Are these the results we would have expected? Why does the second test not return a significant result?

TASK: Create a visualisation to graphically demonstrate the outcome of this t-test.

Two-sided one-sample t-tests

In R, the default setting for any comparison of means test is that it is two-sided so we do not need to state this explicitly. For the sake of thoroughness let’s see how to do this below. Note that the results for the two following tests are identical:

# R assumes we want a to-sided test
t.test(r_one$dat, mu = 30)

R> 
R>  One Sample t-test
R> 
R> data:  r_one$dat
R> t = -6.7596, df = 19, p-value = 1.858e-06
R> alternative hypothesis: true mean is not equal to 30
R> 95 percent confidence interval:
R>  16.91306 23.10133
R> sample estimates:
R> mean of x 
R>  20.00719

# but we can be explicit as we choose
t.test(r_one$dat, mu = 30, alternative = "two.sided")

R> 
R>  One Sample t-test
R> 
R> data:  r_one$dat
R> t = -6.7596, df = 19, p-value = 1.858e-06
R> alternative hypothesis: true mean is not equal to 30
R> 95 percent confidence interval:
R>  16.91306 23.10133
R> sample estimates:
R> mean of x 
R>  20.00719

Two-sample t-tests

A two-sample t-test is used when we have samples from two different populations that we would like to compare against one another. This is the most common use of a t-test. Two sample t-tests can accommodate samples with equal variances or samples with unequal variances (as determined by the test for heteroscedasticity that we performed earlier).

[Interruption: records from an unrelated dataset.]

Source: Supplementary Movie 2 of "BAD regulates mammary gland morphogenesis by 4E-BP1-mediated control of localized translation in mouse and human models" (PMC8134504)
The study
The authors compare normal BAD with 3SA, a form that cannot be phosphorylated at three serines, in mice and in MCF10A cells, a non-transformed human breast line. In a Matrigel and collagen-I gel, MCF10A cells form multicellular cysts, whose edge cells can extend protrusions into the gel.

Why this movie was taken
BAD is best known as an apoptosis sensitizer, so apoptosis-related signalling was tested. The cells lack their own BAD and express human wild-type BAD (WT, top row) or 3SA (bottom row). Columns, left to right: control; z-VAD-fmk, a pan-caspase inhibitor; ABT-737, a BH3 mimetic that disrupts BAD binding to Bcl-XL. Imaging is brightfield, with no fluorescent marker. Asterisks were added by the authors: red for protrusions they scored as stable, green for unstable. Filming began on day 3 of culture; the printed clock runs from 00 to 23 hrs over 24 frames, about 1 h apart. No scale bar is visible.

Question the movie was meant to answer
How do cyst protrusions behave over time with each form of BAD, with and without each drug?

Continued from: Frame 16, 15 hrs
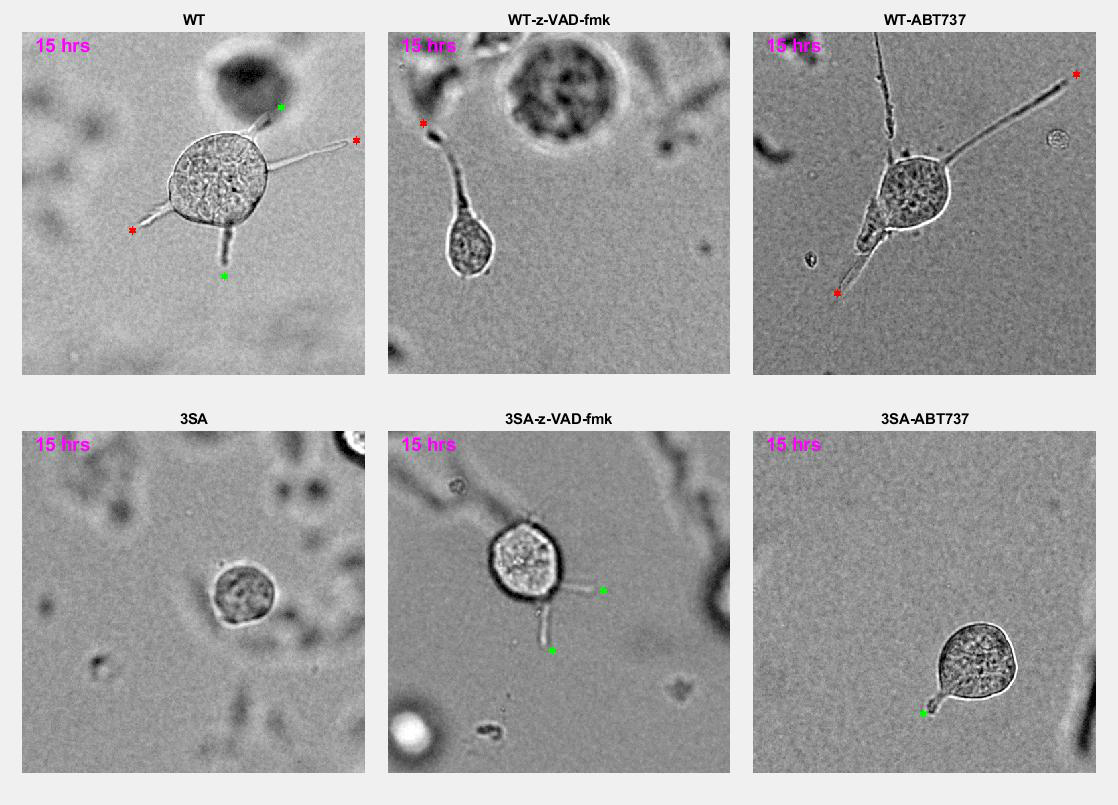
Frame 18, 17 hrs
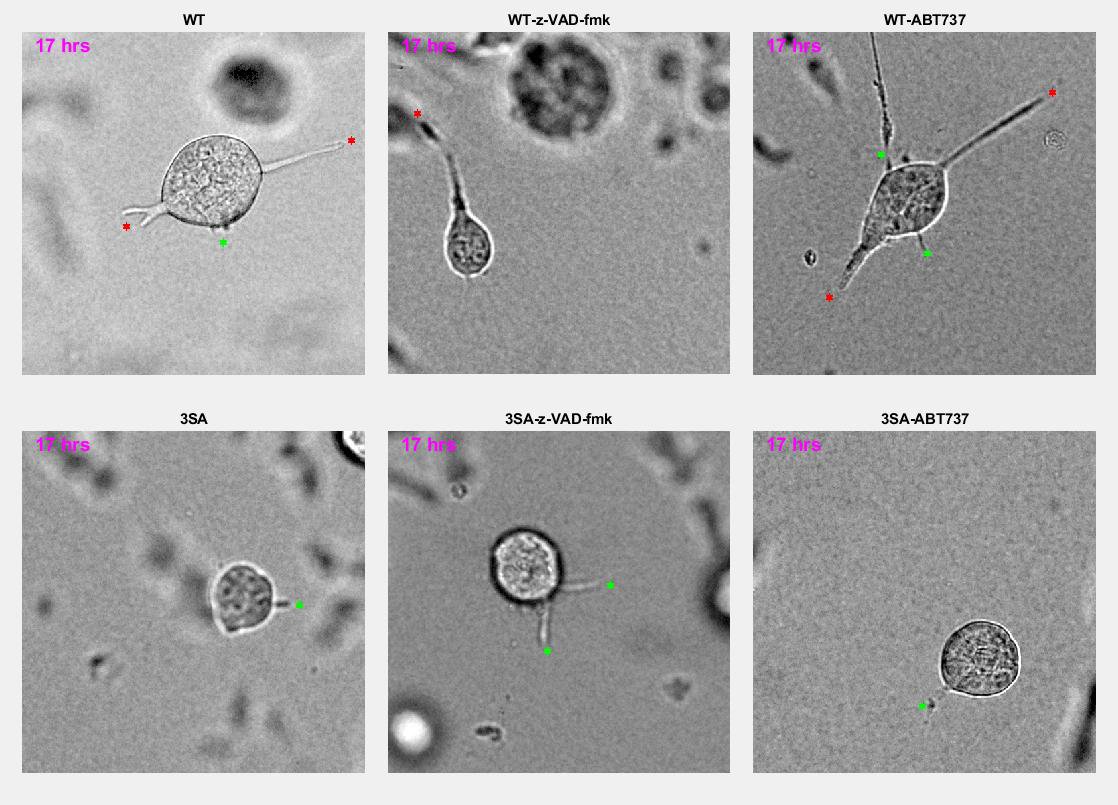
The 3SA cyst in ABT-737 has lost the process it had kept since about 11 hrs. This thinned and lengthened slightly at 16 hrs, then withdrew by 17 hrs, leaving a small speck out in the gel where its swollen end had been, probably a tip still stuck to collagen. If so, grip at the tip was not the only weak point; the shaft failed behind it. In z-VAD-fmk, the 3SA pair has lasted about three hours without net growth: one lengthened, then shortened. Untreated 3SA pushed out another short process.

WT cells also prune. The untreated cyst withdrew both unstable processes, one to a stub by 16 hrs and the other completely by 17 hrs, yet kept both stable ones, one newly forked. In ABT-737, the basal lobe smoothed into a broad cone as the body stretched, supporting outward movement of cells or material. Its longest process shortened by about a fifth. Its spike toward the neighbour vanished at 16 hrs as the neighbour's tip drew back, then re-formed at 17 hrs as that tip returned, and a second small process appeared elsewhere. In z-VAD-fmk, the WT process crept about a quarter of a cyst diameter further out, while a short tail flickered at the opposite end.

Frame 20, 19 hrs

In the case of samples that share the same variance we perform a classical t-test (otherwise known as Student’s t-test); the equation to calculate the t-statistic is this one:

\[t=\frac{\bar{A}-\bar{B}}{\sqrt{\frac{S^{2}}{n}+\frac{S^{2}}{m}}}\] \(\bar{A}\) and \(\bar{B}\) are the means for groups \(A\) and \(B\), respectively; \(n\) and \(m\) are the sample sizes of the two sets of samples, respectively; and \(S^{2}\) is the pooled variance, which is calculated as:

\[S^{2}=\frac{(n-1)S_{A}^{2}+(m-1)S_{B}^{2} }{n+m-2}\] The degrees of freedom, \(d.f.\), in the equation for the shared variance is \(n_{A}+m_{B}-2\).

When variances are unequal we perform the Welch’s t-test; Welch’s t-statistics is calculated as per this equation:

\[t=\frac{\bar{A}-\bar{B}}{\sqrt{\frac{S^{2}_{A}}{n}+\frac{S^{2}_{B}}{m}}}\]

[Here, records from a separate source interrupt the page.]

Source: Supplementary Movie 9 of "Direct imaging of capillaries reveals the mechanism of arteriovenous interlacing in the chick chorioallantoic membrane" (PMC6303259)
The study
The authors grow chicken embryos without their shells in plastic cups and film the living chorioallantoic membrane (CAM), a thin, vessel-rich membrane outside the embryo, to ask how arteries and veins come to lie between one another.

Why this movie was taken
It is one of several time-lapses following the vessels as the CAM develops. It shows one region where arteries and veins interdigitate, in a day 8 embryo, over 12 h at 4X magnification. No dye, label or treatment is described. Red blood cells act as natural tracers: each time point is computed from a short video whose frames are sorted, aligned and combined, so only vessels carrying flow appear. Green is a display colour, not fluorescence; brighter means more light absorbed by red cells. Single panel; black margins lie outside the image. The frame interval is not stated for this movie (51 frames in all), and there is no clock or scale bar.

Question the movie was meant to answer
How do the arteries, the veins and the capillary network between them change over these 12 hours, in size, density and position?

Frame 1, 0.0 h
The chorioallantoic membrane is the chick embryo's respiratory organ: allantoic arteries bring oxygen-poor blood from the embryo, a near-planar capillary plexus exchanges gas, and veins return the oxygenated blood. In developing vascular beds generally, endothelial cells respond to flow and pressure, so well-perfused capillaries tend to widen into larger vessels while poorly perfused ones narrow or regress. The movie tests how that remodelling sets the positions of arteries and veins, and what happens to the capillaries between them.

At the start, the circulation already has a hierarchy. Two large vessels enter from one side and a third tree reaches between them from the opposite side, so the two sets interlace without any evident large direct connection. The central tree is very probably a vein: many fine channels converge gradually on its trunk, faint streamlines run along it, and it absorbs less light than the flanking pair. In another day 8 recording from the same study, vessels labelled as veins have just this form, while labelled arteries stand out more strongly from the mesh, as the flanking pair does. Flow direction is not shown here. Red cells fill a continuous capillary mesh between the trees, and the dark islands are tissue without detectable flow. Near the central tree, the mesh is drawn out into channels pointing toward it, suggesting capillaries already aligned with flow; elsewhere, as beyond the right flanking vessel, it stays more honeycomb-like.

Above, \(S_{A}\) and \(S_{B}\) are the variances of groups \(A\) and \(B\), respectively (see Section X). The degrees of freedom to use with Welch’s t-test is obtained using the Welch–Satterthwaite equation as:

\[d.f. = \frac{\left( \frac{S^{2}_{A}}{n}+\frac{S^{2}_{B}}{m} \right)^{2}}{\left( \frac{S^{4}_{A}}{n-1} + \frac{S^{4}_{B}}{m-1} \right)}\]

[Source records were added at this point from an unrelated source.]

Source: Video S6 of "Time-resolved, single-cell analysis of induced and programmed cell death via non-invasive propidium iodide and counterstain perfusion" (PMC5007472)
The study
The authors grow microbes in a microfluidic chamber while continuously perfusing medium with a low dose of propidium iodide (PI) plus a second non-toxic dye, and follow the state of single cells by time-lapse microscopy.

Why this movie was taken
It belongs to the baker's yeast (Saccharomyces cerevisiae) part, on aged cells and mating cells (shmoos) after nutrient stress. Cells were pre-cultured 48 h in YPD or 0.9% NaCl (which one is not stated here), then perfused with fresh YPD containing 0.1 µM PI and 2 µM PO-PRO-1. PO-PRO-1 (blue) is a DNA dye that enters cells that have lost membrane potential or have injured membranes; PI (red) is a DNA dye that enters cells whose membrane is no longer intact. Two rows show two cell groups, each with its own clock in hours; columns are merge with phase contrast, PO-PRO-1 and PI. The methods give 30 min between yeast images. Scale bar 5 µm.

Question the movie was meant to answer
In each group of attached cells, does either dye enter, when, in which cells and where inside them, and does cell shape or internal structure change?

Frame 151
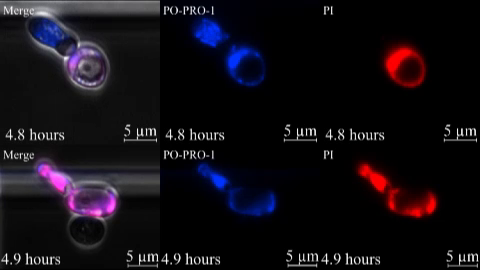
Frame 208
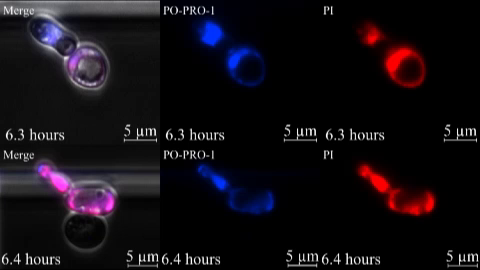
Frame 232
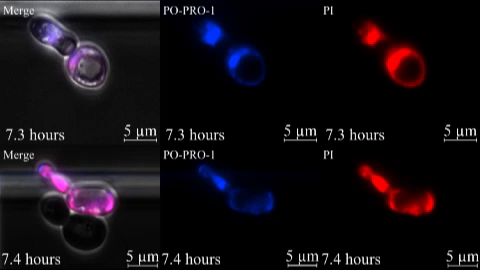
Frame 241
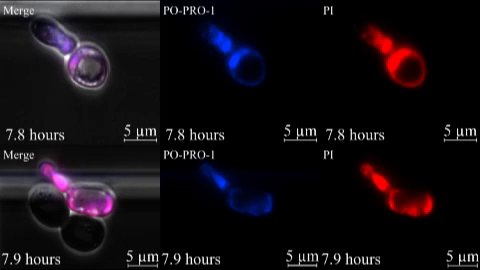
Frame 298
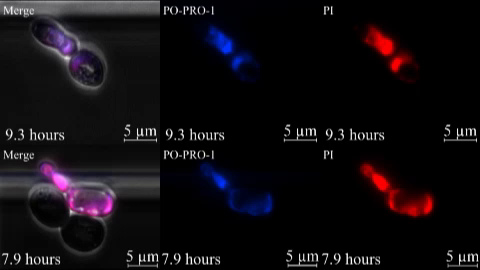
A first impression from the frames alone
Two attached dead cells lose their vacuoles within about half an hour, although their plasma membranes failed about six hours apart. Seen: the rounder cell clearly admits PI by 0.3 h and its partner only by 6.3 h. Yet the partner's dye-free junction compartment fills by 7.8 h, and the rounder cell's vacuole outline is lost by 8.3 h. If each vacuole failed at a set delay after PI entry, the two should not coincide. Inference: a shared trigger is possible, such as hydrolases escaping from the first vacuole at the junction, mechanical coupling, or a chamber-wide disturbance (the lower end cell also loses stain between 7.4 and 7.9 h). With one pair, coincidence is a real alternative. The notes give the two delays but do not discuss this near-synchrony.

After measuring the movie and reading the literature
Two joined dead yeast: vacuoles collapse in succession
In one attached pair of dead yeast cells (1 of 1 that could be timed) whose outer membranes failed about six hours apart, what appear to be their vacuoles collapsed in consecutive half-hour images, which could easily be chance.

The test that would decide this, collapse times in many touching pairs against separate dead cells, cannot be run: there is one pair, filmed every 30 min. The claim is therefore about 1 pair and 2 collapses.

The pair is two attached starved yeast cells, called a shmoo and an aged mating partner by the authors. The rounder cell has an enlarged vacuole that excludes both dyes. The elongated cell has a dark, dye-poor body beside the junction, probably its vacuole; no marker confirms this.

Both events are real. The file holds one image per 15 frames. The elongated cell shows traces of PI at 5.8 h and clear PI at 6.3 h. Between 7.3 and 7.8 h the junction body vanishes, PI at its site rises from 57 to 234, the far end dims and the cell narrows by about 3 px. Summed PI does not rise wherever the dividing line is drawn, so moved contents are likelier than new dye; saturation prevents a strict conservation claim.

The rounder cell has PI from 0.1-0.3 h and is unchanged at 7.8 h. At 8.3 h its vacuole ring is gone, its radius is about 2 px smaller and it has lost 36-39% of its PI. Its lumen does not stay filled. Drift and focus do not explain this.

So the collapses are in consecutive intervals, 0-1 h apart, after delays of about 2 h and at least 7.5 h. One fixed delay common to both cells does not hold.

A shared trigger does not follow. The rounder cell did not respond in the interval when its partner collapsed. Simple independent models put such closeness at 6-26%, before allowing for picking it out afterwards. On the other side, the elongated cell's junction changed slightly again at 8.3 h, and the elongated cell had an earlier large change at PI entry.

A chamber-wide event is not supported. In the lower group some regions dim at 7.9 h, but nothing collapses, total PI falls only 233 to 222, and a bud is growing against the cells; its own internal change came at 6.4 h. It is frozen after 7.9 h.

Four other yeast movies offer no second pair. The paper reports bursting under pressure and prints the 8.3 h end state, but not the timing comparison. The nearest outside paper opened describes sudden shrinkage at membrane failure. Independent late collapse is the best account; contact-driven collapse stays open at about one in seven.

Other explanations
1. Contact-dependent trigger, chemical or mechanical: the elongated cell's compartment fails first and brings on its neighbour's within an hour. About 16%. For: contact, proximity, order. Against: no rounder-cell response in the first interval; one pair; no hydrolase or pressure marker.
2. Chamber- or device-wide disturbance at about 7.3-8.3 h. About 8%. For: two events close together; in the lower group several ROIs dim at 7.4→7.9 h (big-cell right side PI 177→143, end-cell PI sum 28.4→22.7). Against: total PI there falls only 233→222, no internal structure collapses, a bud is growing against that group, and the end cell had been dimming since 4.4 h (40.8). The lower group's own internal change came earlier, at 5.9→6.4 h (big-cell centre PI 40→66). That row is frozen after 7.9 h and cannot test 8.3 h.
3. Focus or display artefact, about 2%: wall steady, all channels change, changes last to 13.8 h.
4. The junction body is a separate small cell that took up PI itself, about 4%. Against: simultaneous distal loss and no rise in summed PI for any dividing line; saturation keeps this from being decisive.

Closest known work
Nearest: PMC5007472 (source, opened, passages read): the same pair, vacuole bursting and the order of the deaths are reported. Left as new: only that the two collapses fall in consecutive images despite PI entry about six hours apart.
PMC6230929 (opened, passages read): photo-oxidised yeast shrink suddenly and expel contents as the plasma membrane fails; similar shrinkage, but at membrane failure, not hours later.
PMC8703914 (opened, passages read): wsc1 mutant zygotes die soon after cell fusion with large vacuoles and PI uptake; no timing of vacuole rupture in the passages read.
PMC8623074 (not opened; search result only): drug-induced vacuole membrane permeabilisation as a death route.
PMC2868043 (not opened; search result only): Prm1p in mating membrane fusion.
Ten title-and-abstract searches found no report of coupled post-mortem vacuole collapse in attached yeast.

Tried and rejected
One fixed delay after PI common to both cells: rejected for this pair. Same-interval synchrony: rejected. Lasting dye filling of the rounder vacuole: rejected. Drift and focus: rejected. Chamber-wide event: not supported, but not testable at 8.3 h. My earlier statement that summed PI in the elongated cell was 'unchanged', and that the two collapses differ in kind because only one cell shrank: weakened by a check, which shows dependence on the dividing line, saturation, and narrowing of the elongated cell too. First lower-row ROIs missed the cells; replaced by a check.

What do we do with this t-statistic? In the olden days we had to calculate the \(t\)-statistics and the \(d.f.\) by hand. These two values, the \(d.f.\) and \(t\)-value had to be read off a table of pre-calculated \(t\)-values, probabilities and degrees of freedom as in here. Luckily, the t-test function nowadays does this all automagically. But if you are feeling nostalgic over times that you have sadly never experienced, please calculate the \(t\)-statistic and the \(d.f.\) yourself and give the table a go.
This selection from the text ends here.